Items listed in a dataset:
-=-=-

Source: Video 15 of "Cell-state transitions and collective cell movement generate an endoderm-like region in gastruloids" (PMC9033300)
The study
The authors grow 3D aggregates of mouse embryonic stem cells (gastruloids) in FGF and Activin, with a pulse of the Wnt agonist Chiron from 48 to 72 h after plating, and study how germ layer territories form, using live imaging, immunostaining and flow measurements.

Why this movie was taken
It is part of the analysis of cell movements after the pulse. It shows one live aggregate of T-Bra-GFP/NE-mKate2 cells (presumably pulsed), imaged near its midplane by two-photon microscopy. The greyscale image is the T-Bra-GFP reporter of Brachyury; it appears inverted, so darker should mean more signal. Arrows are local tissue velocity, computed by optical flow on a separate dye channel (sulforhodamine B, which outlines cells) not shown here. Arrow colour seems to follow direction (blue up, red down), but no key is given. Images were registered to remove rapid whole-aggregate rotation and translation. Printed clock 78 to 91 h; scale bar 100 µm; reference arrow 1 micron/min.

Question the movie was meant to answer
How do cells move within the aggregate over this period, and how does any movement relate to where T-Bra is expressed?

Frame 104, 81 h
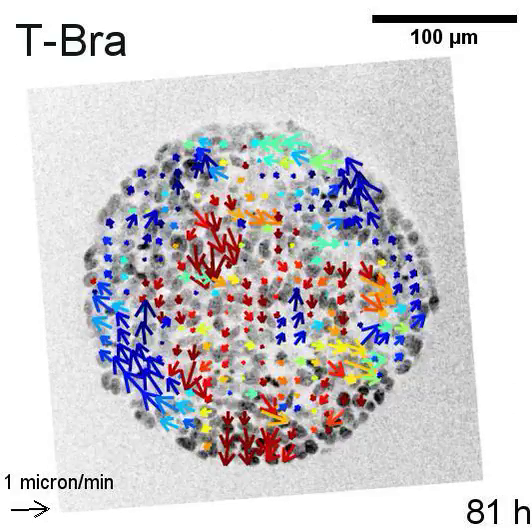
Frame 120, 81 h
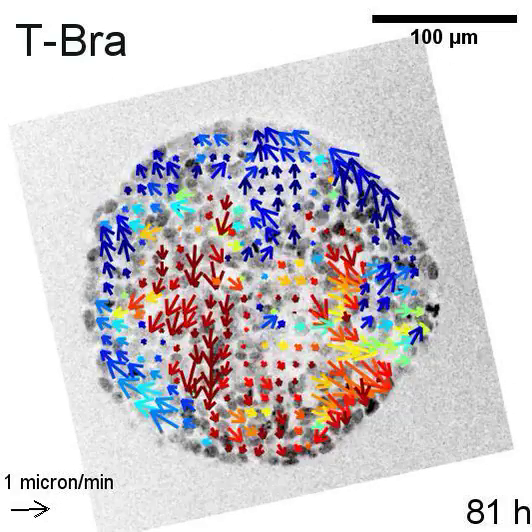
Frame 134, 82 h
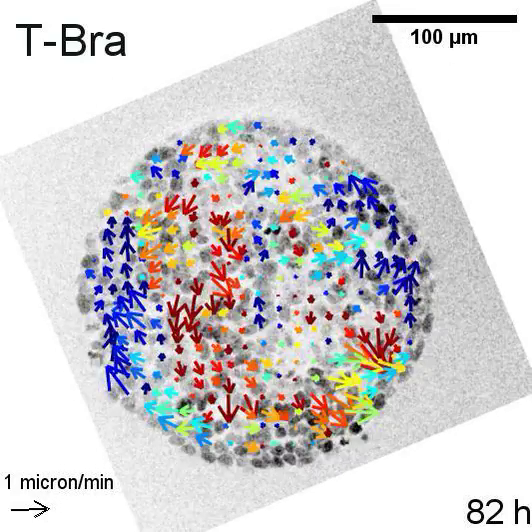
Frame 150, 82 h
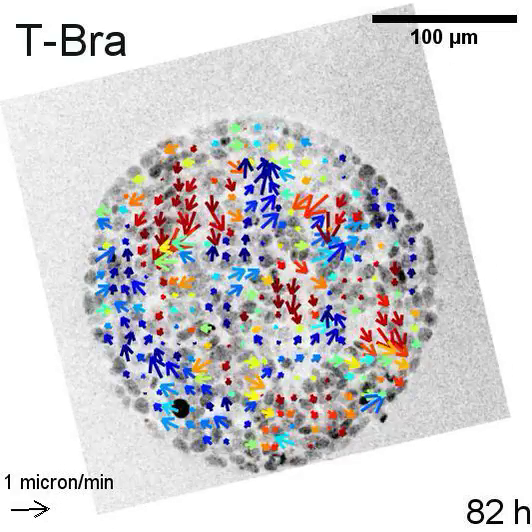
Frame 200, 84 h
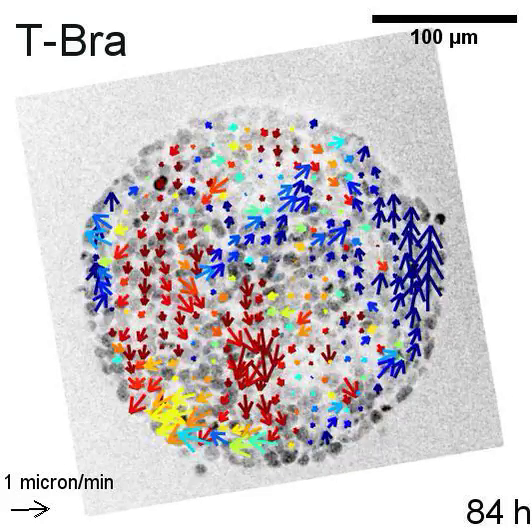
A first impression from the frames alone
The pole forms by loss at the future T-Bra-poor end, with no visible gain at the rich end. Strong T-Bra cells are scattered at 78 h. From about 81 h the upper part progressively pales while the lower part roughly keeps its level, and the top is nearly empty of strong cells by 87-88 h. Simple transport of T-Bra cells toward the bottom would predict gain there. Inference: cells at the top switch the gene off, or rim flow replaces them with weak cells. GFP outlasts transcription, so true shut-off could begin earlier than it appears. Overall fading of the reporter could hide a modest gain below.

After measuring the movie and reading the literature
Mesoderm gene pole forms by fading elsewhere
In one imaged plane of one stem-cell aggregate, nearly all cells start with a Brachyury reporter on, and a one-sided pattern appears because one end and the middle fade while the other end does not gain strong cells; whether the gene itself is switched off was not tested.

Not tested: 3D counts, a constitutive marker, bleaching, transcription, or blocked flow. The strongest cell-level test is significant only with the shorter tracks. What follows concerns one plane of one aggregate.

After a Wnt pulse these aggregates express Brachyury almost everywhere; by day 4 expression sits at one end. The first reader proposed that the pole forms by loss at the far end without gain at the rich end. That pattern is seen. In the main movie the top third falls from 37.9 to 13.5 grey levels between about 80 and 88 h, while the bottom goes from 51.0 to 43.2. In Video 12, the same aggregate without arrows, strong nuclei go from 45 to fewer than 1 at the top, 63 to 20 in the middle and 57 to 50 at the bottom. So the middle loses too. The bottom enlarges, its summed signal rises, and moderately positive nuclei go from 74 to 93 as all nuclei go from 81 to 114.

Could movement alone do this? At 80 h, 3 of 279 nuclei were weak; at 88 h, 74 of 366. Moving cells within the plane cannot create them. Carrying the 80.6 h pattern along the flow predicts 152 at the top, against 53 observed. Tracked top nuclei fade by 0.18 per hour (n=200), bottom nuclei do not (n=175), p=0.0006. With tracks of at least 15 frames the direction holds but p is 0.24 (59 v 47), bright top cells show no fading (n=21), and after 88 h top tracks are flat.

So local loss at the top is well supported; gene shut-off is inferred, since GFP lags and is diluted. Exchange with other planes remains possible. Flow is not irrelevant: only 24% of the bottom third at 88 h had been there at 80.6 h, and from 83 h the bottom is brighter than transport predicts (127 v 109). Continued or renewed expression there is possible, and bleaching could hide a gain. My optical flow was weak, and a third or more of the final top could not be traced.

Two of two aggregates in Video 6 lose signal in the dim half without gain in the bright half, uncorrected and already asymmetric at the start.

The source paper reports the homogeneous start, the global decline and a scheme with T-Bra loss, but no figure I opened separates the ends. Turner 2017 reports a global response to Chi that relaxes to its original position. The pattern is therefore a new case of a known kind; the comparison of fading with flow is what remains, from one aggregate.

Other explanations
A. Downward transport as main cause of the top loss: about 5%. Against: no strong-cell gain below (57 to 50) and 3 of 279 weak nuclei to replace them. But flow is not negligible at the rich end: by my flow only 24% of the bottom third at 88.2 h was in the bottom third at 80.6 h, most coming from the middle. Flow may therefore shape or feed the rich end.
B. Rim flow replaces top cells with weak ones. In this plane about 5%, since the reported rim flow comes from the rich end and weak cells were few. Entry of weak cells from other planes as a sizeable part: about 15%, untested.
C. Bleaching or uniform fading: under 5% as cause of the difference (top -64%, bottom -15%). It may hide a true rise below: between 83.2 and 88.2 h the observed bottom (127) exceeds the transport prediction (109), and likewise in the last two 2-h steps (128 v 118, 128 v 117). So some gain or renewed expression per cell below is possible.
D. Dilution by division without regional difference in expression. Detected nuclei rise similarly at top (80 to 110) and bottom (81 to 114), so dilution alone does not explain the contrast.
E. Focus loss at the top. Unlikely: nuclei there stay detectable and increase.

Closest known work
Nearest: PMC5702072 (Turner 2017; passages read, not whole paper): live T/Bra::GFP shows 'a global transient response to the Chi pulse throughout the gastruloid that relaxes to the original position after the pulse'. Same: broad response, then restriction to one end by loss elsewhere. Differs: no FGF/Activin; no cell tracking against flow in the passages read.
PMC9033300 (source, opened): homogeneous to polar, global decline, cartoon with T-Bra loss.
PMC11607688 and PMC12621816: abstracts only; T polarisation before external Wnt, and a sorting model as rival mechanism.
Left as new: only the regional cell count and the within-track fading compared with flow, in one aggregate.

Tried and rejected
Withdrawn from my first version: that flow contributes little to the pole; a check shows most bottom material arriving from the middle. Merged panel of Video 12 as a linear reference (poor alignment, correlation 0.27). Integrated 2D signal as a budget (non-linear scale, growth). Classes by first-frame brightness (regression to the mean, and weak top cells +0.11 per h); replaced by track-mean classes. Rim and core velocity averages from my flow (weak, one undefined). Video 6 numbers used for direction only.

-=-=-

◆ EXERCISE DESCRIPTION
Find "study" in the preceding records. Copy each line that holds it.

◆ EXERCISE SOLUTION
The study
The authors grow 3D aggregates of mouse embryonic stem cells (gastruloids) in FGF and Activin, with a pulse of the Wnt agonist Chiron from 48 to 72 h after plating, and study how germ layer territories form, using live imaging, immunostaining and flow measurements.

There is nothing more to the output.